Parallel zu seinem Leben als semiprofessioneller Fußballer hielt er sich lange Zeit mit Nebenjobs über Wasser. „Ich habe immer im Schichtdienst gearbeitet und mir stets die frühsten Schichten gesichert. Ich wollte meinen Tagen eine Struktur geben und nicht bis zum Mittag im Bett liegen oder rumlungern. Ich habe im Fitnessstudio oder in einer Druckerei gearbeitet, bin oft um 5 Uhr aufgestanden. Wenn man sich erst einmal umgestellt hat, geht das.

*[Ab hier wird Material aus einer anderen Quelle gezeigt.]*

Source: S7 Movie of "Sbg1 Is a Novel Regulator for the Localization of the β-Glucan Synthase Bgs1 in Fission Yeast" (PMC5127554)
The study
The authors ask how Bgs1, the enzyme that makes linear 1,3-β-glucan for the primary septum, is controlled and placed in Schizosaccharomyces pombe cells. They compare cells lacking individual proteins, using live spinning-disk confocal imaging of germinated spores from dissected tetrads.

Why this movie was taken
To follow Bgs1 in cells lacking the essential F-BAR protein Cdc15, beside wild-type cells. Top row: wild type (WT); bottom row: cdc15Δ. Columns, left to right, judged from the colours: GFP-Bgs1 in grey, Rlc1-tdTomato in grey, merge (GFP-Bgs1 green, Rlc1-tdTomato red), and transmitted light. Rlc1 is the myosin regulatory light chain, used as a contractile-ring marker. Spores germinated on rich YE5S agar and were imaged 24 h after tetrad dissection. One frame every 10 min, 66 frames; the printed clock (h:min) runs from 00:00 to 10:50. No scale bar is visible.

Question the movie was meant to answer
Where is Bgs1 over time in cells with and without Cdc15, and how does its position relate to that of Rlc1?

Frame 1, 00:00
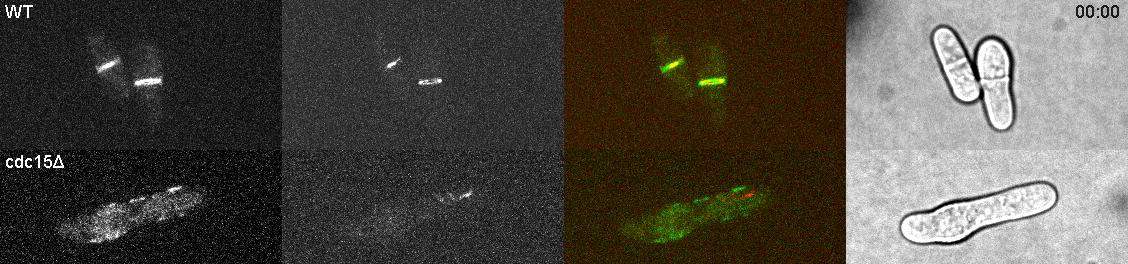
Fission yeast divides by coupling an actomyosin ring, marked here by the myosin light chain Rlc1, to inward growth of a cell wall septum. Bgs1, a multi-pass membrane enzyme, reaches the division plane on secretory vesicles and spins linear 1,3-β-glucan into the primary septum behind the closing ring. From other work, the F-BAR protein Cdc15 binds membrane and ring components and helps attach the ring to the plasma membrane (PMC9904764); the movie asks whether Bgs1 still finds and holds its place without it.

Both wild-type cells are already in cytokinesis: Bgs1 is concentrated in one band across each middle, where transmitted light shows a septum line. In the left cell Rlc1 spans less width than Bgs1, as expected if the ring has constricted while Bgs1 stays on the membrane lining the new septum. The right cell's ring is still wide, so it is probably at an earlier stage.

The cdc15Δ cell is long and shows no septum, consistent with growth continuing despite failed division. Its Bgs1 is spread through the cytoplasm in puncta, probably partly on internal membranes, with cortical patches along one flank of the narrower half and a longer one along the opposite flank of the broad half. Rlc1 forms a short, irregular strand beside the first patches, hardly overlapping them, rather than a transverse ring.

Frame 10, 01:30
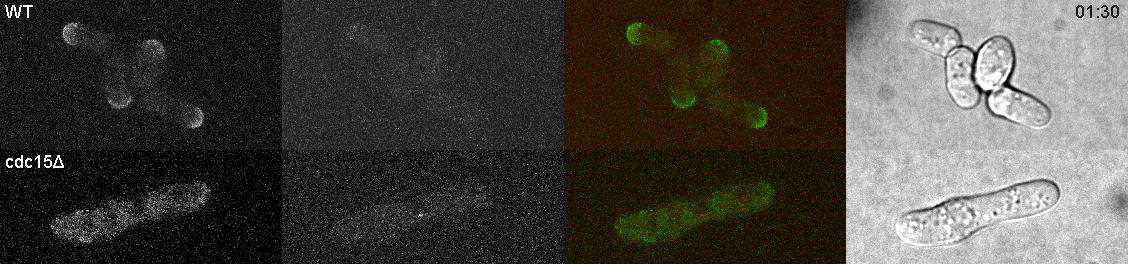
The wild-type cells complete division and return Bgs1 to polarised growth. The right cell's Rlc1 ring closes to a spot by about 00:30 and is gone by 00:40, while Bgs1 still spans the septum, so the enzyme outlasts the ring that guided it. The left pair has swung apart by 00:50 and the right pair by 01:00, probably after glucanases digested the primary septum. Bgs1 lingers on some new ends, then by 01:20 caps the old end of each of the four daughters. This fits the known rule that fission yeast first regrows from old ends, and probably reflects endocytic removal from the division site plus actin-guided delivery to tips.

The cdc15Δ cell builds no septum and barely lengthens. Its Rlc1 gathers into compact, shifting spots and short rows of specks, and is weak by 01:30, suggesting that myosin filaments collapse together without a stable ring. The cortical Bgs1 patches near the Rlc1 strand are largely lost by 00:20, whereas the patch on the broad half, where no Rlc1 structure forms, lasts until about 00:50. Bgs1 then stays mostly in cytoplasmic puncta, only faintly enriched at the tips at times and not following the Rlc1 spots.

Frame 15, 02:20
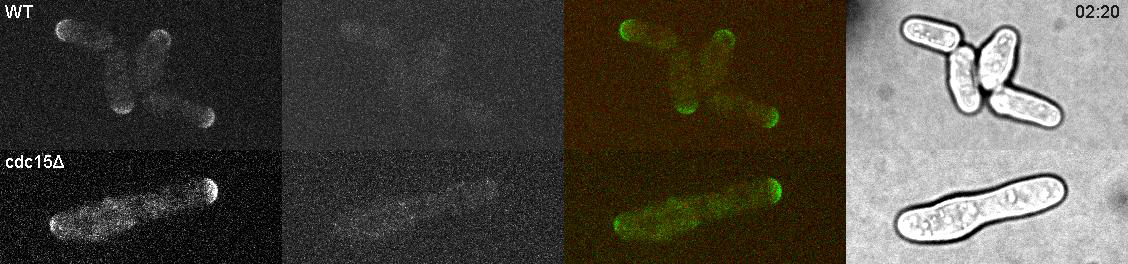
The cdc15Δ cell loses its myosin structures and turns to polarised growth, still without a septum. Rlc1 first gathers again: a cluster at 01:40, a tiny loop much narrower than the cell at 01:50, and two neighbouring spots at 02:00, then little but diffuse signal by 02:20. Myosin can therefore still cluster without Cdc15, but here it makes no lasting cell-wide ring. Bgs1 does not clearly concentrate at any of these structures.

As Rlc1 declines, Bgs1 builds up at one tip at 02:10, and by 02:20 it forms a strong cap there and a weaker one at the opposite end. The cell begins to lengthen at the same time. Delivery of Bgs1 to tips can thus work without Cdc15. The switch probably reflects a return to interphase, when actin cables direct vesicles to the ends.

The wild-type daughters keep Bgs1 at their old ends and lengthen slightly, with no Rlc1 ring, as expected in interphase.

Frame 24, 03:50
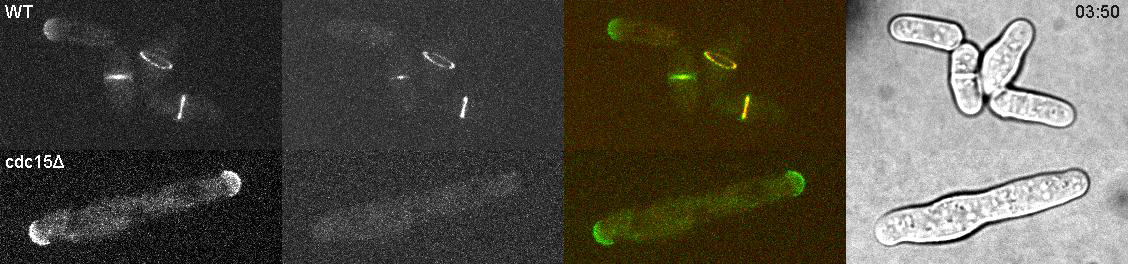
The wild-type daughters enter a second division, and three of the four move Bgs1 from their old ends to the cell middle. Rlc1 arrives first each time. In the most advanced cell it marks the middle by 02:30, with no Bgs1 there yet; Bgs1 is faint at 02:40 and strong by 02:50, as its tip cap disappears. In the two neighbours, Rlc1 appears as scattered spots, probably ring precursors, which become rings before Bgs1 fills in about 10 to 20 min later. The leading ring shrinks almost to a point by 03:50, while Bgs1 spans the new septum, repeating the first division. The fourth cell keeps its tip cap and is still in interphase.

The cdc15Δ cell now grows fast, lengthening by about a quarter between 02:20 and 03:50, after barely lengthening in the first two hours. Its weaker Bgs1 cap strengthens by about 02:40 to roughly match the other, and both ends extend, so growth is bipolar. Rlc1 makes only a few brief specks, the last at 03:10, and is otherwise diffuse. This is probably continued interphase rather than another failed ring, and does not yet test Bgs1 targeting to the division site.

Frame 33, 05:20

Ich weiß es aber daher umso mehr zu schätzen, welche Möglichkeiten wir in Hoffenheim haben.“

Bald ist das Familienglück perfekt

Den Auftrag, den jungen „Hoffe zwo“-Spielern auf dem Platz ein Vorbild zu sein, definiert er für sich folgendermaßen: „Ich bin kein Typ, der den Kollegen permanent sagt, was sie besser zu machen haben. Ich kann schließlich selbst noch viel lernen. Ich will aber mit meiner Art zu spielen zeigen, was es bedeutet, sich im Erwachsenenfußball zu behaupten. Denn das musste ich in den vergangenen Jahren oft, und das schwingt dann mit, wenn ich mich körperbetont in die Zweikämpfe werfe.“

Auf dem Platz darf es also auch mal rauer zur Sache gehen. Daneben schätzt Reisig, der mit seiner Freundin Sara und den beiden Hunden Cali und Peppy nach Sinsheim-Reihen gezogen ist, die Ruhe fernab der Metropolen. Das Paar erwartet im Februar erstmals Nachwuchs. Die Vorfreude beim werdenden Vater ist groß: „Im Privatleben steht die Geburt des ersten Kindes jetzt an erster Stelle.“

Der Traum von der Rückkehr in die Dritte Liga darf parallel dazu weiter geträumt werden.